I’m pretty sure there’s nothing quite as scary as putting your baby in a helicopter and then watch it fly away. I couldn’t do it. I couldn’t stand. As the blades started rotating I thought I was going to pass out. The Lifeflight lady was AMAZING. As I was walking from the helicopter after putting her on, she was running out to leave. She stopped and grabbed me and hugged me tight. She told me to breathe. Just breathe. That everything was going to be okay. That she was going to be fine. So so amazing that someone would be so compassionate to someone who probably looked so pathetic. Not that I didn’t have a right to be, but man. I am an UGLY crier.
Melanie was there. She was there the whole time. When I couldn’t watch them draw blood for cultures because I was getting sick, she was there. When I was sobbing uncontrollably as the chopper was taking off, she was there, crying too. Melanie always seems to be there for things like this. Maybe it’s because she so perfect at handling really tough situations. She was there when Shelby was diagnosed with lymphoma. Or maybe she’s the harbinger of death. Either way, I’m glad she was there.
You know who else made his presence known, too? My dad. He was there. He in his special way let me know that he was aware and was watching.
The chopper was up and out of view faster than I had expected. I sat in Melanie’s car willing myself to just breathe. It was tough. I’m not used to being so out of control. I can’t tell you how terrifying it was to think that my daughter was in a freaking BIRD. So sick. So far away.
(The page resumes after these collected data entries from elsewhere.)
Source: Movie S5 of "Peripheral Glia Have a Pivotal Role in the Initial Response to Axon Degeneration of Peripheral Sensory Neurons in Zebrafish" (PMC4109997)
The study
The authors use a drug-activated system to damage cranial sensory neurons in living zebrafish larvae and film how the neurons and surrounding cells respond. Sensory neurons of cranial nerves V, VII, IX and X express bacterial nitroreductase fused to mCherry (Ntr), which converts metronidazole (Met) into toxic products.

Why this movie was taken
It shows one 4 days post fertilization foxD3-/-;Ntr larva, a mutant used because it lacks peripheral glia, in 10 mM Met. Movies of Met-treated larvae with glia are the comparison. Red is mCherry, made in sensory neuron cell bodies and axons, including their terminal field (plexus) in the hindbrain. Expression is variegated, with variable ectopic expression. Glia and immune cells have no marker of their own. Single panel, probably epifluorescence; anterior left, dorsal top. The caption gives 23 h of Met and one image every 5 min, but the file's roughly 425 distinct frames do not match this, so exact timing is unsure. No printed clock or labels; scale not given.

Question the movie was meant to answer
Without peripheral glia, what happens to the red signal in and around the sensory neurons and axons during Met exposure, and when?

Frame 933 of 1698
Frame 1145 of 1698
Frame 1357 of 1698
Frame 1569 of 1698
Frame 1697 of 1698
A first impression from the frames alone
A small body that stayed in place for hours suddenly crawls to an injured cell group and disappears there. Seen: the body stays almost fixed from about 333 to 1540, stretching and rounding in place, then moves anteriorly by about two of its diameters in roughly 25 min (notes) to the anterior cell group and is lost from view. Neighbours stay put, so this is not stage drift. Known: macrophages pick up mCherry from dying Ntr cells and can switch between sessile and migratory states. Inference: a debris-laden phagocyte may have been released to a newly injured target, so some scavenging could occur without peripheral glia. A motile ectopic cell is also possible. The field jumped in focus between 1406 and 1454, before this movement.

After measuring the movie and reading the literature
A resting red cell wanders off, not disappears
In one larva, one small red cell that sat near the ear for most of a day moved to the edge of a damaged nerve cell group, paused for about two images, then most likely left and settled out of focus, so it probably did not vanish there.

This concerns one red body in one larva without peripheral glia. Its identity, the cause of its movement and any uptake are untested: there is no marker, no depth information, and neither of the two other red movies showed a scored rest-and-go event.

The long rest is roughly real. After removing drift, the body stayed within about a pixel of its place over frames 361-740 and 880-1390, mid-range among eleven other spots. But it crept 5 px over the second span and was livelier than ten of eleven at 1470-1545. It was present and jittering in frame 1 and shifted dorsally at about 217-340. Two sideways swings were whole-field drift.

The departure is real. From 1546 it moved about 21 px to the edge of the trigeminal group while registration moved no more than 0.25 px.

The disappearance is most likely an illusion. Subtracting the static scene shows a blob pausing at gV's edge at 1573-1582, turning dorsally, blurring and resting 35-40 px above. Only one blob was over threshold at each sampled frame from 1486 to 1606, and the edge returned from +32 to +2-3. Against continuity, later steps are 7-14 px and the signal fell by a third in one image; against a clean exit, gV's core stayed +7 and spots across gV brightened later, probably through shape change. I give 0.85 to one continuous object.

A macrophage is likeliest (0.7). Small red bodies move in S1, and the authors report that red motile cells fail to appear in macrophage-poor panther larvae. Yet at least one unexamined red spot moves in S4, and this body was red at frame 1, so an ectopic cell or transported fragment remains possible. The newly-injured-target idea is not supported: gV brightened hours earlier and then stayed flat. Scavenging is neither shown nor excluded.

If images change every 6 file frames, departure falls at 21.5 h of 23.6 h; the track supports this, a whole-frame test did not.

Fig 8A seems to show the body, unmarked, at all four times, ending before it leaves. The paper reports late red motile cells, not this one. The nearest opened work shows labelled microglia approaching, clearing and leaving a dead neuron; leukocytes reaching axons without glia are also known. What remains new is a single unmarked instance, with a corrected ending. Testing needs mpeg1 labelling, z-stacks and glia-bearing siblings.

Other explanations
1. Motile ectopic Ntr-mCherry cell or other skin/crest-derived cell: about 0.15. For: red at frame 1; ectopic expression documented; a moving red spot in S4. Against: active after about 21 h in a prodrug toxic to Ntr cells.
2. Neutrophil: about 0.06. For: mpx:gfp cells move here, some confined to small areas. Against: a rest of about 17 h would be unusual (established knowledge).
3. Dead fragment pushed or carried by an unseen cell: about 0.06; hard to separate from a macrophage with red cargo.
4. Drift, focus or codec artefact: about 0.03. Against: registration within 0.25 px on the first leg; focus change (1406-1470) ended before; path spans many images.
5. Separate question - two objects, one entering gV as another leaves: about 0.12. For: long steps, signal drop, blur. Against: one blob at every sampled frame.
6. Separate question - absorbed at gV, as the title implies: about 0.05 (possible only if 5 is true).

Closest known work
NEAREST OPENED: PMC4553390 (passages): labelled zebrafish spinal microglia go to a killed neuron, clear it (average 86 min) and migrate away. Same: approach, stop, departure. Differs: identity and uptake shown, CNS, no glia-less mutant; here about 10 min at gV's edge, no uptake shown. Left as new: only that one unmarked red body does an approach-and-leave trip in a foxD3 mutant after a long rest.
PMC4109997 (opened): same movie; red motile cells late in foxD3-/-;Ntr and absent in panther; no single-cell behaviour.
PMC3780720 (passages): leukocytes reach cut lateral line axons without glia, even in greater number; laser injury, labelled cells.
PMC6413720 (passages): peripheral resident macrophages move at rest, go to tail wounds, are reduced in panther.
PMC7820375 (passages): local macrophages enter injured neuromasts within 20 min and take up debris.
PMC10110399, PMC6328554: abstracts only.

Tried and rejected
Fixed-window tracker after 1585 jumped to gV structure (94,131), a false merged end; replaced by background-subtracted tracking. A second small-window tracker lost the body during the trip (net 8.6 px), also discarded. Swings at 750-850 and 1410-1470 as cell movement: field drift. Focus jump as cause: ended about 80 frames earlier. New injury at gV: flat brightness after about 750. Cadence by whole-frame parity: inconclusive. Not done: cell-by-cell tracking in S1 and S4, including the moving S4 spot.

So fast.
Anyways, we got to the hospital and they moved us from the ER to the Pediatric Intensive Care Unit, which is where I am now. They are forcing air into her lungs at 4 liters per whatever right now. She started out at 8, so this is progress. She’s up and around and playing a little and is pretty happy. She hates her nasal cannula and all of the wires and is making good work of pulling them off over and over.
I’ve spent most of the time just holding her. Still so afraid. What would have happened if I hadn’t gone in and checked on her? We could have lost her. It’s too much to think about. So I’m not going to any more.
Lance is here now. Bishop Weist gave us a plane ticket and Heather dropped him off at the airport with an envelope full of cash. She’s going to be so pissed that I wrote that. I don’t care. She deserves to once in a while have people know the things that she does.
The doctors are back. I’ll write more later.